According to Chinese medicine, tai chi masters, and tai chi philosophy, one becomes ill when the flow of the chi through the body becomes blocked. The Chinese recognize several means for freeing up the flow of chi. Some of the more commonly known forms are acupuncture, tai chi and chi gung.
Tai Chi’s martial capabilities come from sensitivity essentially being able to redirect an attack. The centre of gravity is extremely important in both maintaining ones balance and also upending an opponent’s when under attack. Effortless flow between movements enables an experienced tai chi exponent to either deflect, or control and capture an aggressor.
Among the martial arts texts, authors discuss two basic types of martial arts: the hard martial arts and the soft martial arts. In a complete martial art such as Nam Pai Chuan this is a bit of a misnomer as the notion of hard and soft are seen as ying and yang therefore both essential.
Lohan Chi Gung is an internal exercise that uses movement and breath control to manipulate the flow of Chi along the body’s meridians.

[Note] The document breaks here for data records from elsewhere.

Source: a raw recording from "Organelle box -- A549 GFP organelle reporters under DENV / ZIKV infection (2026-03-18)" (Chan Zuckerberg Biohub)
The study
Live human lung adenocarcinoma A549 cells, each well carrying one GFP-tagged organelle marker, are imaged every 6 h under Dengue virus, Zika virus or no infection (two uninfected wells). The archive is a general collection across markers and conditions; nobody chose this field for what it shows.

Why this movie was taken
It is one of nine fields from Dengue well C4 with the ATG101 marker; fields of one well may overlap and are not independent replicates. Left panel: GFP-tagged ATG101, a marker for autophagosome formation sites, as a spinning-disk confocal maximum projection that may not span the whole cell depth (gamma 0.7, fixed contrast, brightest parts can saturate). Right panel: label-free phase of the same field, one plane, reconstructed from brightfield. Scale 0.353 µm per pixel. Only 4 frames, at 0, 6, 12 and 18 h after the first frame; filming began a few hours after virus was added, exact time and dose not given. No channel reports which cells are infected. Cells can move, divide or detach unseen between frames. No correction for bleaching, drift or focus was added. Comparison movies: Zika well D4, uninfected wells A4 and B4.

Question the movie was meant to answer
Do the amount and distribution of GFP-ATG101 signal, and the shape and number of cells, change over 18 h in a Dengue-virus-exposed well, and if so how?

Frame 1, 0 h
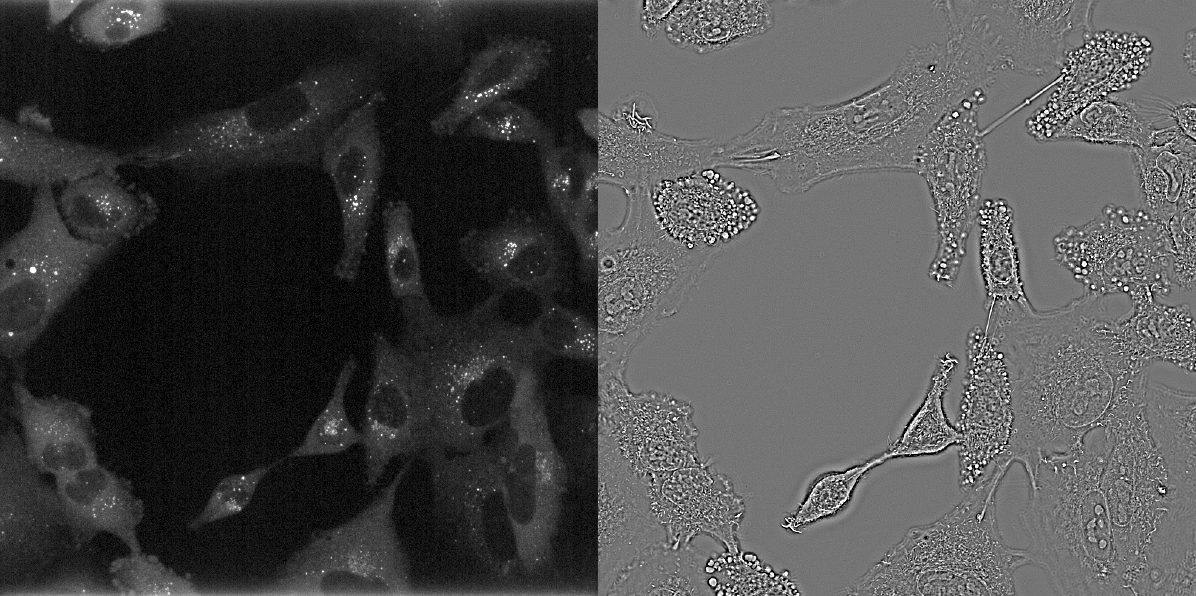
These A549 cells carry a GFP-tagged subunit of the machinery that starts autophagy. ATG101 pairs with ATG13 in the ULK1–FIP200 complex. In other mammalian cells this complex is largely dispersed in the cytosol when nutrients are plentiful, then gathers briefly on ER-associated membrane when an autophagosome is initiated. Dengue virus replicates on remodelled ER and is known to engage autophagy, so the experiment asks whether exposure shifts ATG101 between these pools and whether the cells stay healthy.

A few hours after virus addition, most cells hold both pools: a cytosolic haze that leaves many nuclei darker, and puncta often clustered beside the nucleus. The puncta probably include initiation sites, but the few large, bright bodies, such as those in the cell at the gap's edge, could be aggregates or GFP held in lysosomes. Puncta number alone cannot report autophagic flux.

The culture is sparse and already mixed. Broad, flat, adherent cells sit beside narrow or compact ones whose surfaces are studded with bleb-like protrusions, and thin tethers bridge some neighbours. The blebbing suggests stress or weakened adhesion, but infection status is unknown, so this is the baseline rather than a Dengue effect.

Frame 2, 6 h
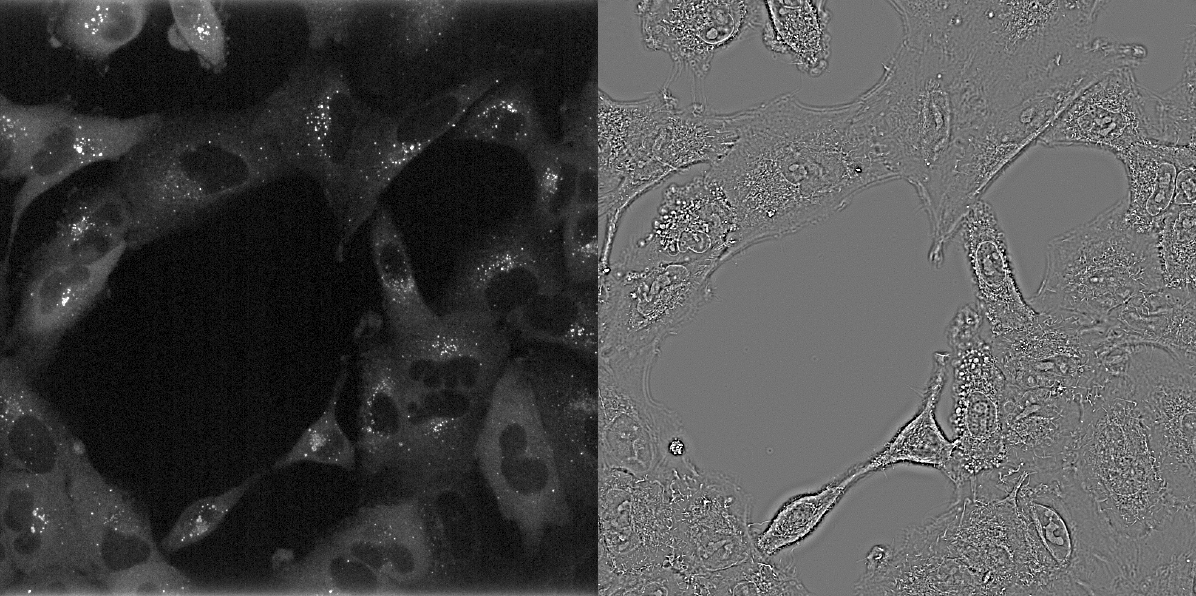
Many of these cells have adhered and flattened over the 6 h rather than deteriorating, and the central gap shrank by about a quarter, mostly along its lower-left rim. Several cells that were studded with blebs, especially on the right side of the culture, now appear as broad, thin sheets in phase, and many margins facing the gap form smooth concave arcs, probably actin bundles under tension between adhesion sites. This weakens my earlier stress reading: much of the blebbing was probably reversible, perhaps incomplete spreading after plating or handling. A few cells still bleb, and the narrow, tethered pair has barely spread.

Cells have probably divided too. To the right of the tethered pair, where one broad cell had a single smooth, oval nucleus, two lobed nuclei now lie side by side, with a separate ATG101 cluster on the far side of each. That mirror arrangement fits a mitosis during the interval, with nuclei that re-formed in lobes, better than chance overlap. No mitotic figure or boundary between the two is visible, so a binucleate cell remains possible.

ATG101 still divides between cytosolic haze and juxtanuclear puncta, with no uniform shift toward initiation sites. A cell on the left rim of the gap, probably the one with large bodies at 0 h, still carries one beside its nucleus. Bodies lasting for hours would fit aggregates or lysosomal GFP better than single initiation events. None of this identifies infected cells.

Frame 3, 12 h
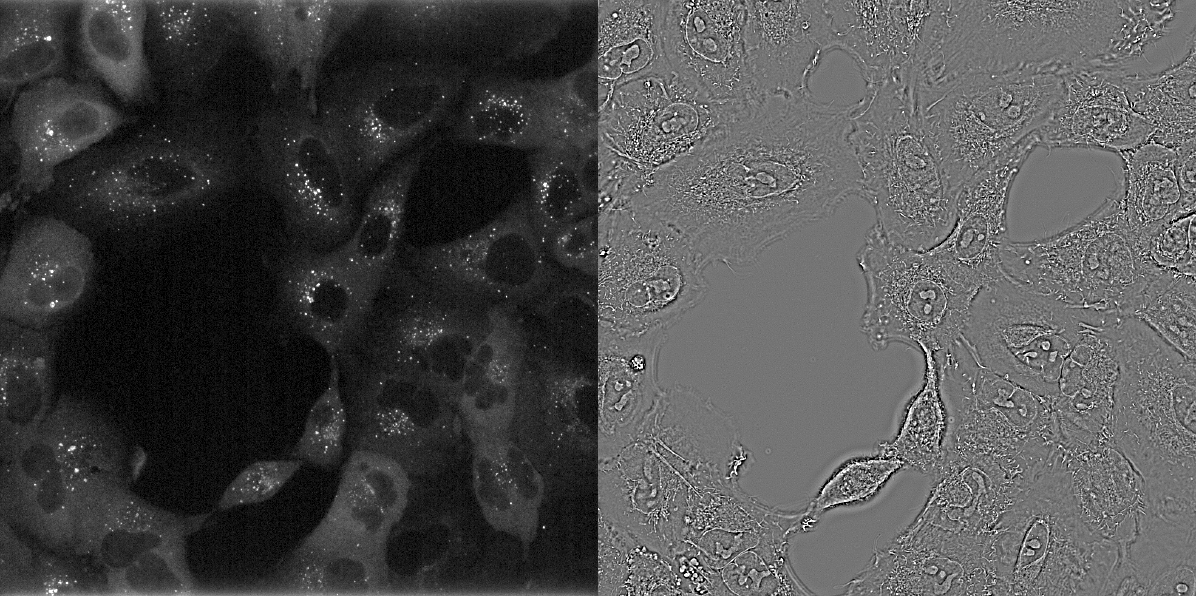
The cells are migrating and spreading into open space, with no sign of widespread rounding or detachment. The gap at the top has narrowed to a small hole. The central gap has lost a further quarter or more of its area, about half of that on its right side, where cells with broad, scalloped margins now stand in place of narrow or blebbed ones. These margins are probably actin-driven lamellipodia. The heavily blebbed cells beside the gap are no longer recognisable as such, which further supports reversible blebbing, although a cell at the lower edge still blebs and the narrow tethered pair remains spindle-shaped despite moving closer together.

Proliferation is adding cells as well. The cell with unusually strong cytosolic GFP and one curved, two-lobed nucleus has been replaced by two equally bright cells meeting at a narrow waist, each with a cluster of nuclear lobes: most likely daughters that separated although their nuclei re-formed abnormally. Beside them, the two lobed nuclei of 6 h now appear to belong to two neighbouring cells, each with its own ATG101 cluster.

ATG101 still occupies both pools. The large flat cell above the gap now has discrete puncta scattered around its nucleus, whereas its neighbours keep tighter juxtanuclear clusters with a few large bodies. Bright puncta per covered area are about a quarter more frequent than at 6 h, while the punctate share of the GFP stays near 8%, so more puncta stand out without bulk recruitment from the cytosol. Flattening or sampling a brief phase of turnover could also contribute.

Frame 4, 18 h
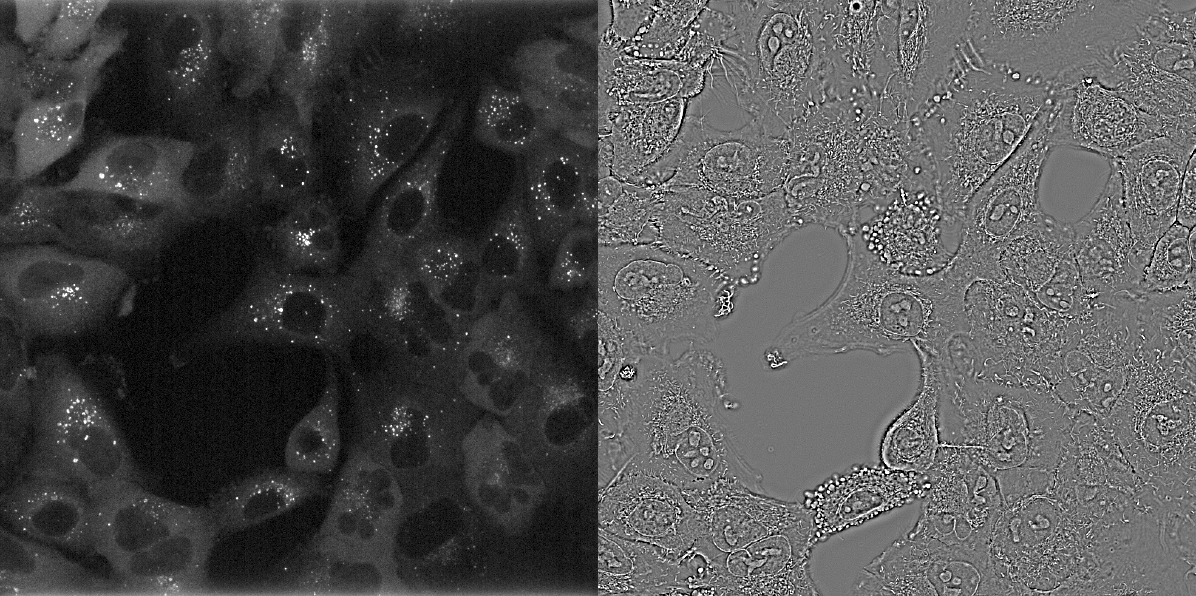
The cells keep closing the central gap, which is now under a third of its starting area, advancing mainly from its left and upper sides, while the cell on its right has polarised, sending a long, tapering protrusion into the open space. Adhesion is preserved overall, with no widespread detachment, but blebbing has returned. A compact cell above the gap and the lower cell of the tethered pair are now studded with rounded protrusions, rows of similar round bodies line several cell borders in the upper half, and the pair's upper cell has become a smooth teardrop. My explanation of delayed spreading after plating therefore looks incomplete. Recurrent cortical contraction, recovery after division, or stress, viral or otherwise, remain possible.

ATG101 still occupies both pools. The compact blebbed cell holds a dense juxtanuclear cluster, but contraction alone could crowd its puncta. The scattered pattern above the gap is no longer evident; cells there have rearranged too much to tell whether initiation subsided. Across the field, bright puncta per covered area are now about half again as frequent as at 0 h, although the total including dim ones is unchanged, so the shift is toward brighter puncta in some cells rather than uniform recruitment.

The two bright neighbours at lower right, probably daughters of one division, both keep multilobed nuclei and are now separated more clearly. That argues for faulty nuclear reassembly or chromosome segregation rather than failed cytokinesis in this pair. Uninfected cells of this collection show similar nuclei, so the lobes alone are not a Dengue sign.

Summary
ATG101 belongs to the ULK1 initiation complex, which in other mammalian cells exchanges between the cytosol and short-lived assemblies on ER-associated membrane. These A549 cells kept both pools throughout: a cytosolic haze and puncta, mostly beside the nucleus. The puncta are mixed in nature, and the largest, which seem to persist for hours in one cell on the gap's left rim, may be aggregates or lysosomal GFP.

At 0 h the culture was sparse, with blebbed, spindle-shaped and flat cells around a wide gap. By 6 h many cells had flattened. By 12 h cells were advancing with broad margins that were probably lamellipodia, and one large cell had puncta scattered around its nucleus. By 18 h the gap was under a third of its starting area and its right-hand cell had polarised, yet a compact cell and one of the tethered pair were blebbing. At least two cells probably divided between frames. The cells therefore stayed adherent, motile and proliferative, while bright puncta became moderately more frequent.

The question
Yes for the changes, not for their cause. Cells covered about 65% of the field at 0 h, then 73%, 84% and 92%. By eye, nuclei-bearing cells rose from roughly 25 to roughly 40, through probable division and perhaps migration. Widespread loss is not seen. Three uninfected fields (two from A4, one from B4) also gained coverage, so spreading and closure are ordinary behaviour here.

The punctate share of ATG101 stayed near 8–9%, and all puncta per covered area hardly changed, but bright ones rose from 5.6 to 8.8 per 1,000 µm². A second Dengue field rose from 5.8 to 8.4 and a Zika field from 5.7 to 7.3, whereas the uninfected fields fell or stayed level (5.9 to 4.5, 7.2 to 6.3, 6.1 to 6.4). This fits a modest response to virus exposure, in line with reports that Dengue induces autophagy [PMC3185800]. It does not establish one: there is one well per virus, few fields, no infection reporter, and a rise per cell that is smaller than per area. More initiation and slower clearance would look alike.

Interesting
Nuclei re-form in lobes in cells that probably divided. One broad cell with an oval nucleus gave way to two lobed nuclei by 6 h, and a bright cell gave way to two multilobed neighbours by 12 h. Both were inferred from position and brightness; neither was caught in mitosis. Uninfected cells show similar nuclei from the start, so Dengue is not needed. Abnormal segregation or nuclear reassembly is likelier than failed cytokinesis in the bright pair. DNA and membrane labels with 10-minute imaging would test this.

Blebbing recurs: it largely faded by 6–12 h and returned at 18 h. The Zika field also blebbed heavily at 18 h, whereas the three uninfected fields did not show such a return. A virus-linked contractile or stress response is possible, but blebbing was already present at 0 h, and the sample is small. Myosin imaging, ROCK inhibition, and caspase and viral-antigen labels would separate causes.

ATG101 puncta repeatedly cluster on one side of the nucleus, even in spread and in uninfected cells, so neither contraction nor infection is required. They may gather near the centrosome and Golgi, or include lysosomal bodies. The pattern is clear, its identity uncertain; co-label FIP200, WIPI2, LAMP1 and pericentrin, and depolymerise microtubules.

It is both a physical and mental exercise. Inwardly, it is taught to cultivate the Jing, the Chi and the Shen. Outwardly, it is practised to develop and maintain a strong and healthy body.
Lohan Chi Gung is an ancient Chinese healing exercise created by Bodhidharma (Da Mo), the founder of Chen (Zen) Buddhism 1500 years ago. Legend has it that Bodhidharma spent nine years meditating in a cave outside the Shaolin Temple. During that time, he discovered that the lack of movement of his body and limbs over a long period of time, combined with the climatic conditions caused degeneration of his body.
To reduce this degeneration process Bodhidharma devised a set of exercises based on Indian Yoga, Chinese exercise of the time and his observation of the natural movements of wild animals. This set of exercises is known as the “18 Lohan Chi Gung”.